*** Opening of The input ***
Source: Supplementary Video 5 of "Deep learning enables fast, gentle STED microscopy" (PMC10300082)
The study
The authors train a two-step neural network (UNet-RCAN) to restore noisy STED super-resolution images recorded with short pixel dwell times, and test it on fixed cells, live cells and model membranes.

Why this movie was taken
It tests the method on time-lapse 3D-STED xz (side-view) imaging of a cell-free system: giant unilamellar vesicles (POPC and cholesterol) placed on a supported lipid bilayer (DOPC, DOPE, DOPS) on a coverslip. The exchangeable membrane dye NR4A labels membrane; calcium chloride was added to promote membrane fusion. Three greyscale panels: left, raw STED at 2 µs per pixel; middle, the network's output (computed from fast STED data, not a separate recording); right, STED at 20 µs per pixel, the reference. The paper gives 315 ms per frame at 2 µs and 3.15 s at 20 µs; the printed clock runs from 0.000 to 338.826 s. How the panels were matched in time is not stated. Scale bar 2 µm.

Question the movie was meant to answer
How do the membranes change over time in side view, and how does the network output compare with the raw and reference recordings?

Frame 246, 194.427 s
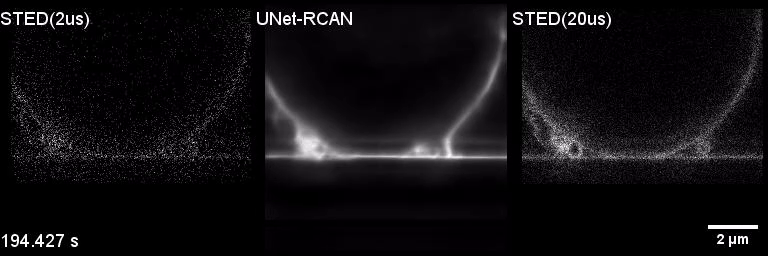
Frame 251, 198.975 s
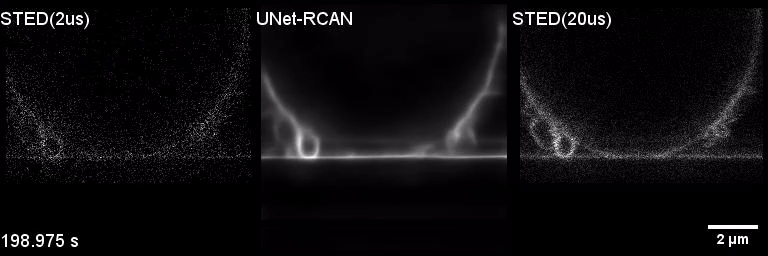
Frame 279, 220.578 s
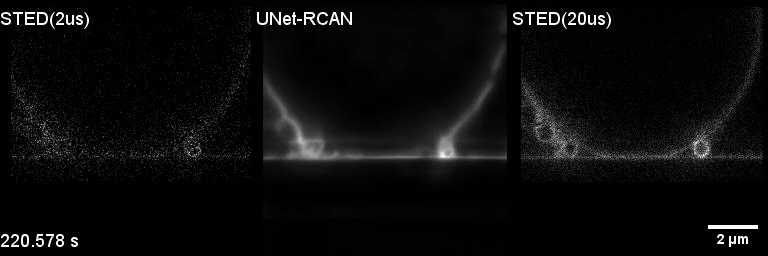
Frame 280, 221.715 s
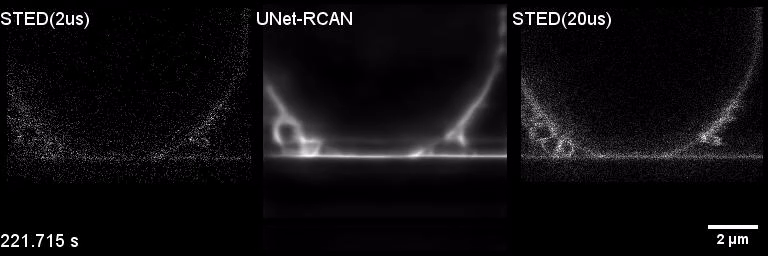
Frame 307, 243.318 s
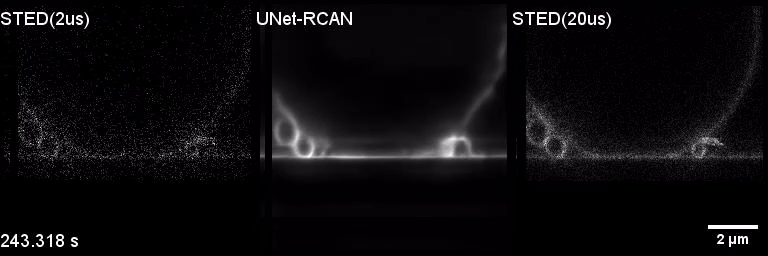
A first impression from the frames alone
A long-docked vesicle starts to spread late, and losing about 1-2% of its volume would be enough. Seen: until about 170 s the walls meet the bilayer almost tangentially. After that a flat contact grows to about 2, 3 and then 5 µm, with an angle of 40-50°, while no open fusion neck appears. Geometry: a 4.9 µm sphere flattened to a 5 µm wide contact at constant radius loses a cap about 0.7 µm high, which is about 1.4% of its volume and 0.5% of its area. Slight deflation (osmotic shift from added calcium, evaporation, a small leak) could therefore drive the change without a large gain in adhesion. Spreading after minutes of near-point contact is not explained by the background. Main alternative: an off-centre section drifting inward through an already flattened vesicle would also change from tangential to angled, but its radius should then grow from about 4.2 to 4.9 µm. The notes report a steady radius, which disfavours this. However, the frames are shifted during registration, so the stage drifts, and motion out of the plane is not corrected.

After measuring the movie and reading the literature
One giant vesicle sinks and flattens late
In the one vesicle filmed, a near-point contact that lasted minutes really did widen to about 5 µm as the vesicle sank onto the membrane below, but the movie cannot tell whether sticking, merging or slight volume loss drove it.

First, what cannot be settled: there is one vesicle, no calcium-free control and no marker of lipid or content mixing. The cause of the change is therefore untested. The bright contact rim, which would favour merging, is significant in 8 of 11 time windows on each side of the reference recording but in none of 11 in the noisier raw panel.

What is seen is solid for this one vesicle. After a long near-point contact it sinks and flattens. Its radius is about the same early and late (4.88 and 4.87 µm) while its centre drops from 4.97 to 4.25 µm above the bilayer and the contact chord reaches 4.8 µm. Edges along the bilayer, measured separately, part from 1.7 to 5.1 µm. The raw panel gives the same sinking. Mid-movie radii wander by 2-3%, more than the formal error.

Drift of the optical section was the first reader's main doubt. It fails two tests. Drift would enlarge the radius at fixed centre height; the reverse is found. And for any vesicle symmetric about a vertical axis, drift cannot change how the squared half-width rises with height, yet that slope changes in both panels. Synthetic drift and sinking were both recovered correctly.

The volume-loss sum is right but unnecessary: 1.16% of volume at fixed radius, or 0.37% more area at fixed volume, gives the same shape. The measurement cannot separate them. The quoted 40-50° is an average wall slope; the contact angle is 29°. The early state may be hovering about 0.1 µm up.

What the reader missed is a brightness sequence. The contact middle rises from 1.2 to 1.5 times bare bilayer before widening, then drops to about 1.2 near frame 220, in both panels. Docking followed by lipid merging fits this best, and the predecessor paper reports these steps for the same ingredients. Against it, the outer-leaflet dye should leave a hemifused zone darker than seen, excess signal lies 50-75 nm above the bilayer late on, the vesicle wall dims unevenly, and neither simple image model fits. Spreading by adhesion alone is nearly as likely.

The source paper calls the event fusion dynamics and shows the wider contact in Fig. 3h without measuring it; its supplement adds only settings. Delayed patch growth is established theory and large hemifusion diaphragms are already described, by citation. The clock conflicts with the stated exposure, so speeds are unreliable. This is a well-measured case of a known process.

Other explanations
1. Adhesion spreading without lipid merger, with dye lost from the tight contact or a thin water layer trapped inside an adhering rim. For: residual 1.2x signal; excess 50-75 nm above the bilayer. Against: wall dimming (non-uniform) and known fusion in this system. Two-layer fits were unstable (37-130 nm), so untested. About 40%.
2. Deflation as the driver (first reader). Its sum is right: -1.16% volume at constant radius. But constant volume needs only +0.37% area, and constant area -0.56% volume. Final measured volume change is -1.5±1.8% by bootstrap, with windows from -6 to +8%, so neither shown nor excluded; it could also act together with adhesion. It does not explain brightening then dimming. As main cause about 12%.
3. Section drifting through an already flattened vesicle. The first reader's refutation test was run and drift failed: r should rise 4.2 to 4.9 with h fixed; instead r is about steady and h falls about 0.7 µm. Second test, valid for any vesicle that is a surface of revolution about a vertical axis: sectional half-width squared may shift by a constant under drift, but its slope with height cannot change. The slope-derived h falls from about 4.6 to 3.9 µm (reference) and 4.7 to 4.0 (raw, one outlying window at 4.45). Its absolute h is ~0.3 µm below the circle's, so the wall is not a perfect circle. About 2%.
4. Registration/repeated frames. Heights are measured from the bilayer and repeats removed. About 1%.

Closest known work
Nearest opened: PMC8651516. Same: vesicle and bilayer lipids, NR4A, 10 mM calcium, side view; contact, docked hemifusion with lipid exchange, full fusion. Differs: its giant-vesicle movie is confocal; no contact-width, sinking or volume measurement in the text read (figure and video not viewed). Left as new: only the measured sinking at steady radius, and the brighten-then-dim contact, in one vesicle.
PMC2715897 (opened, passages): theory of a delayed, nucleated, then growing adhesion patch on supported bilayers, citing earlier spreading experiments. Same delay-then-growth; SNARE proteins instead of calcium.
PMC8203622 (opened, passages): tight docking as a metastable step, enhanced by calcium; SNARE vesicle pairs.
PMC5374201 (opened, passages): says protein-free hemifusion diaphragms have been visualised in giant vesicles, citing Nikolaus 2010, 'Direct visualization of large and protein-free hemifusion diaphragms'. That paper is the key precedent but could not be opened.
PMC13507246 (opened, passages): calcium fusion of giant vesicles; cholesterol said to stabilise hemifusion-like states.
PMC7615193 (abstract opening only): tension favours diaphragm expansion.

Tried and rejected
First circle fit was biased by image-edge points and side vesicles; redone with masks, robust loss and bootstrap. Right-wall-only fits are ill-conditioned. Two-layer z fits unstable. Forward model fits neither extreme. The first rim figure (about 1.5-1.7x in all late windows) was too strong: with local background and bootstrap the rim is lower and fails in the raw panel. Noise correlation did not settle the frame time. Nikolaus 2010 not available.

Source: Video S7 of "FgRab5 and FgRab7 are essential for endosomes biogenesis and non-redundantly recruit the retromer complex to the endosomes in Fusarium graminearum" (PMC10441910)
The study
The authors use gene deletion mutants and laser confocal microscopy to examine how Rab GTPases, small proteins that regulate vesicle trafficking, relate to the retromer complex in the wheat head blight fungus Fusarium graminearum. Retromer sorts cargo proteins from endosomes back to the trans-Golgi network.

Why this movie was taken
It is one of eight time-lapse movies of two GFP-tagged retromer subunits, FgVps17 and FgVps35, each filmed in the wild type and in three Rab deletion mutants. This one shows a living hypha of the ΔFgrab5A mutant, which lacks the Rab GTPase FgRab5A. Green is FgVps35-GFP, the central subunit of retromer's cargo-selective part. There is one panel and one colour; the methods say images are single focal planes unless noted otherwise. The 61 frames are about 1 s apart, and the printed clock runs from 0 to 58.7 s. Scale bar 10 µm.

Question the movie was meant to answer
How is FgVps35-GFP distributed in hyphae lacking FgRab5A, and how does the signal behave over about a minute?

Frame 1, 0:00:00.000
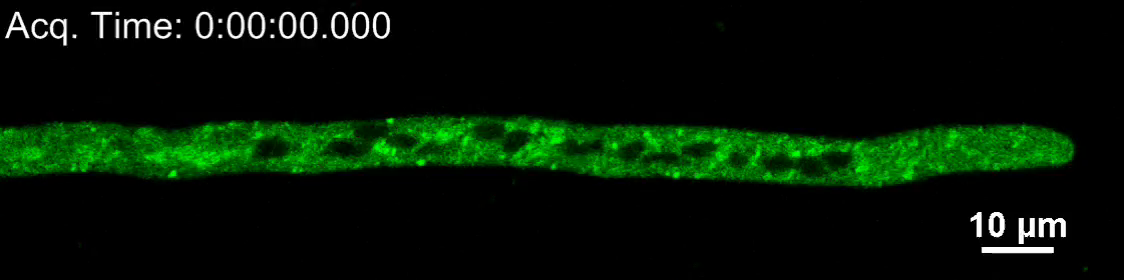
This living hyphal tip of *Fusarium graminearum* grows at its apex and depends on membrane traffic along its length. Retromer is part of that traffic: FgVps35, with Vps26 and Vps29, binds cargo receptors on endosomes, and the complex returns them to the trans-Golgi network instead of letting them go on to the vacuole. In yeast and animal cells, Rab5 promotes PI3P production on early endosomes and prepares for Rab7, and these two signals help bring retromer to the membrane. Deleting FgRab5A therefore tests whether FgVps35 can still find endosomes, and whether those endosomes still move. *Fusarium* has a second Rab5, FgRab5B, which might partly compensate.

At time zero, much of FgVps35-GFP appears to be in the cytosol, filling the hypha to its tip as a grainy haze. Some is concentrated in small puncta, several close to the cell edge, which are probably endosomes still carrying retromer. Membrane association thus seems to be retained at least in part, but without the wild type beside it I cannot say how much is lost. Behind an apical region of roughly 30 µm, oval compartments a few micrometres long exclude the protein; they could be nuclei or vacuoles, and no marker here distinguishes them. One frame cannot show whether the puncta move.

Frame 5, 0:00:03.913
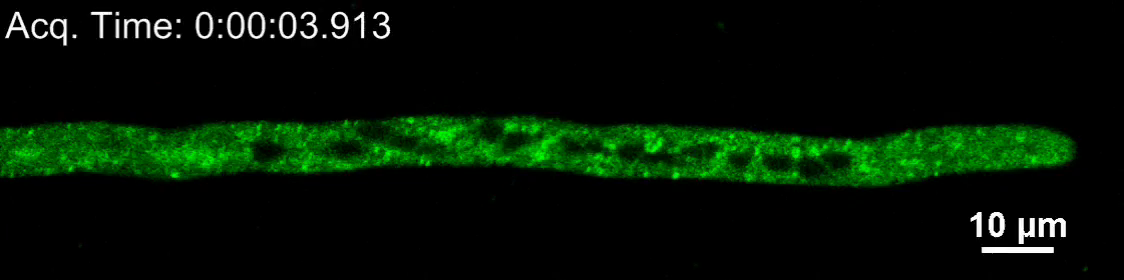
The endosomes that still hold FgVps35 are not frozen in the mutant: the pattern of puncta changes from second to second. A bright punctum at the cell edge, beside one of the excluded compartments, is there for the first two frames and gone by about 2 s. The cluster between neighbouring compartments loosens and regroups over the same few seconds, while another edge punctum, farther back from the tip, stays almost in place. FgVps35 therefore marks both mobile and nearly stationary structures.

I cannot follow any punctum on a long run. In other filamentous fungi, motors carry early endosomes along microtubules at about 2–3 µm/s, so such a carrier could jump too far between frames to be recognised. Puncta that vanish may have left the single focal plane or, less testably here, released their retromer.

The cytosolic haze persists, and the excluded compartments largely keep their places with slight changes in outline, so bulk cytoplasmic flow does not explain the changing puncta.

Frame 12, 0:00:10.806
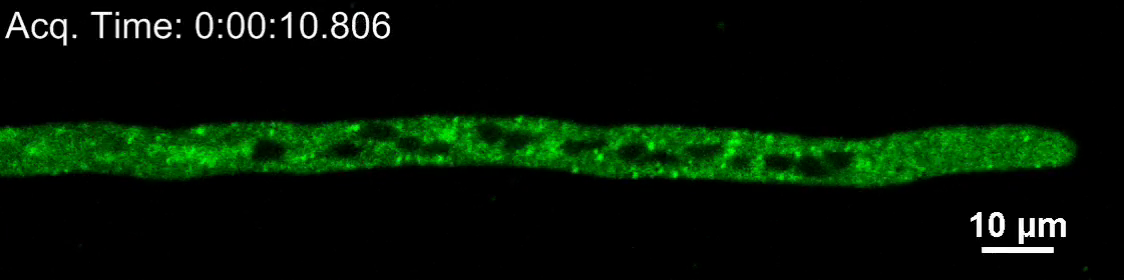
FgVps35-bearing membranes in the mutant turn over at very different rates: some clusters gather and separate within seconds while other foci stay put. Between the two rearmost excluded compartments, a group of puncta is brightest at about 5–6 s, breaks into separate spots by 9–10 s and has largely dispersed by 10.8 s. Just tipward of the second compartment, the protein forms a curved, partly ring-like patch about 2 µm across, seen at about 5 s and again near 8 s, then lost. This could be several endosomes pressed together or FgVps35 on the rim of a larger endosome or small vacuole; a single plane cannot separate these.

By contrast, two cortical puncta beside the tipward half of the chain stay within about 0.5 µm of their places throughout. The cortical punctum well behind the chain holds still to about 6 s; a similar one then sits almost 2 µm tipward from about 8 to 10 s and is dim at 10.8 s. If they are one endosome, it made a short hop, but its identity is uncertain.

The excluded compartments shift little and the apical haze persists, so local endosome movement or retromer exchange explains the changes better than bulk flow.

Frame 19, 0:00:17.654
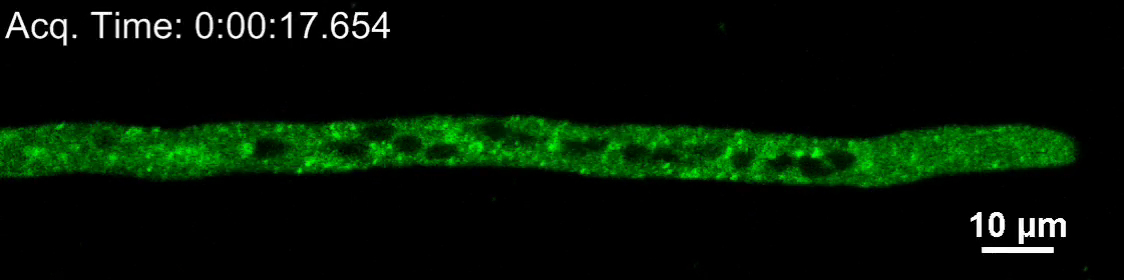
An endosome-like punctum in the mutant keeps its FgVps35 for several seconds, so retromer-positive membranes can be fairly long-lived without FgRab5A. At the cell edge just behind the rearmost excluded compartment, it is bright from about 11.8 to 16.7 s, creeps roughly 1 µm tipward, mostly in the last second or two, and has faded at 17.7 s. At about 0.2 µm/s on average this is far slower than the microtubule runs of early endosomes in other fungi, and looks more like tethering or confined drift. Its fading could mean a fast departure, a move out of the plane, or release of retromer.

FgVps35 also returns to one spot on the rear flank of that compartment: a patch is there in several frames of this interval and is compact, under 2 µm, at 17.7 s. In the related fungus *Magnaporthe oryzae*, MoVps35 puncta lie at or near the vacuolar membrane (PMC4686016), so if these compartments are vacuoles, a recurring patch on the flank would fit. A cluster and a larger endosome still cannot be told apart.

The compartments nearer the tip change profile modestly, with puncta lodged between them. The apical haze shows no sign of FgVps35 shifting wholesale onto membranes.

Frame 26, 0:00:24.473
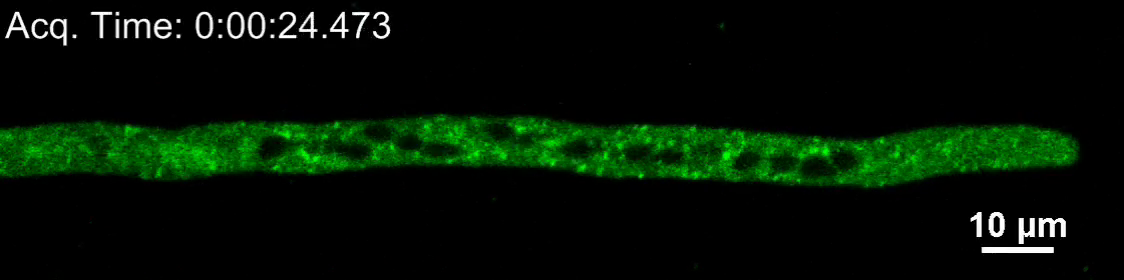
FgVps35 gathers at a lasting site in the mutant: in the notch between the two tipmost excluded compartments, a few bright puncta strengthen at about 17–18 s and stay clustered through 24.5 s, rearranging but not dispersing. Puncta wedged between such compartments fit endosomes docked on, or crowded against, organelles that are probably vacuoles; no marker here tests that.

Elsewhere clusters are briefer. Where three compartments lie close together, behind the middle of the chain, a tight group at 17.7 s stays recognisable to about 22.5 s and is mostly diffuse by 24.5 s. Nearby, a compact cluster becomes an oblique streak about 2–3 µm long at 18.6 s and separate spots at 19.6 s; retromer can act on tubules, but a one-frame streak could equally be neighbouring endosomes or one moving during the scan. An edge punctum appears about 1.5 µm farther from the tip between 17.7 and 18.6 s, then stays there, which suggests a short motor-driven hop if it is one endosome.

Well behind the chain, another small excluded compartment has come into view and moves slightly away from the tip, so these organelles are not fixed. The apical haze persists.

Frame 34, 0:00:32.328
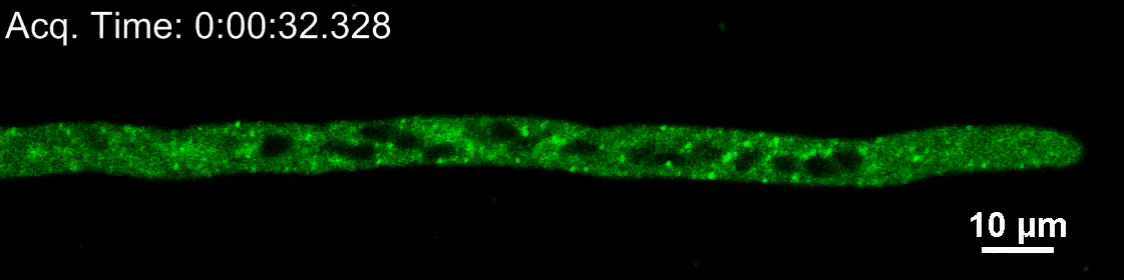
The mutant hypha is growing while FgVps35-bearing membranes line up and scatter inside it: the apex advances about 0.5 µm in this interval, roughly 1 µm since the start, while the bends of the wall behind it stay in place, so this is extension rather than drift of the whole cell.

Just tipward of the rearmost compartment of the main chain, a cluster draws out into an oblique file about 4–5 µm long, reaching the cell edge at 25.5 s, and is a loose patch by 27.4 s. At 31.4 s puncta form a column spanning most of the hypha's width in the same gap, gone a second later. Endosomes on a shared track could align this way, but one-frame lines could also be chance alignments or objects moving during the scan. Near the middle of the chain, two elongated bright clusters appear at 27.4 s and last about 2 s.

The puncta in the notch between the two tipmost compartments outlast all of these, remaining clustered throughout. Several tipward compartments shift tipward and lengthen in profile, while the small one behind the chain creeps the other way, so the organelles do not move as one stream. The apical haze persists.

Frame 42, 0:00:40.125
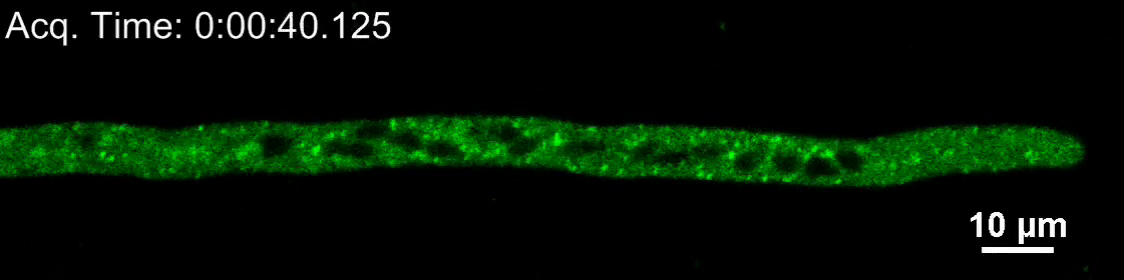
A cortical FgVps35 focus in the mutant persists through this 8 s interval near the middle of the chain of excluded compartments. Its brightest point wanders over about 2 µm and ends roughly 1–1.5 µm farther from the tip, while neighbouring compartments hardly shift, so bulk flow is an unlikely cause. With several puncta close together and the focus dim at about 34 s, a small cluster exchanging members is at least as likely as one tethered endosome.

The cluster in the notch between the two tipmost compartments is also still there, somewhat weaker at 33–34 s and bright again by 37 s. A site can thus keep its place while its FgVps35 content rises and falls.

Other membranes turn over faster. Just tipward of the cortical focus, a patch is brightest at 35.3 s, is replaced by a curved string of puncta beside a compartment at 37.2 s, and has largely dispersed by 40.1 s. A nearly fixed punctum at the opposite edge fades after about 36 s.

Two adjacent compartments look joined, then separate at 36–37 s, then joined again; slight deformation or focal shift is likelier than real fusion and fission. The apical haze persists.

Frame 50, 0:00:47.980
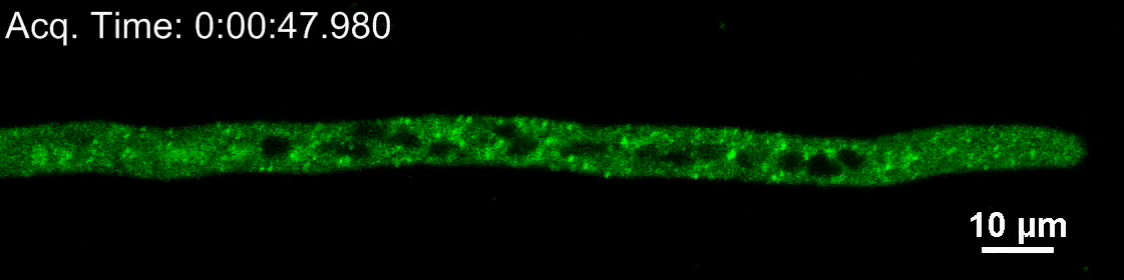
FgVps35-bearing membranes in the mutant again show both quick regrouping and long-lived puncta. In the gap just tipward of the rearmost compartment of the main chain, a compact cluster lasts from 40.1 to 41.1 s and has dispersed by 43.1 s. Puncta then form a rough column across the gap at 44.0 s, loosen, and end as a rounded patch just over 1 µm across beside that compartment. The compartment itself stays put, so endosomes moving within this cytoplasm, or exchanging retromer, explain the turnover better than flow.

In the tipward half of the chain, by contrast, one bright punctum beside a compartment can be followed in every frame from 43.1 s to the end of the interval. It moves less than 1 µm away from the tip, below 0.2 µm/s, as expected for an endosome held near an organelle. The cluster in the notch between the two tipmost compartments also remains.

The elongated compartment beside the first gap shortens in profile by about 44–45 s, and faint specks later cross it. It has probably tilted or shifted through the focal plane, with endosomes passing over it; fragmentation is not shown.

The apical haze persists, so FgVps35's balance between cytosol and membranes shows no obvious change.

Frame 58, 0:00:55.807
*** Close of The input ***
● **Prompt**
Please count the lines in the material above that hold "output", and state only the number.

● **Written answer**
2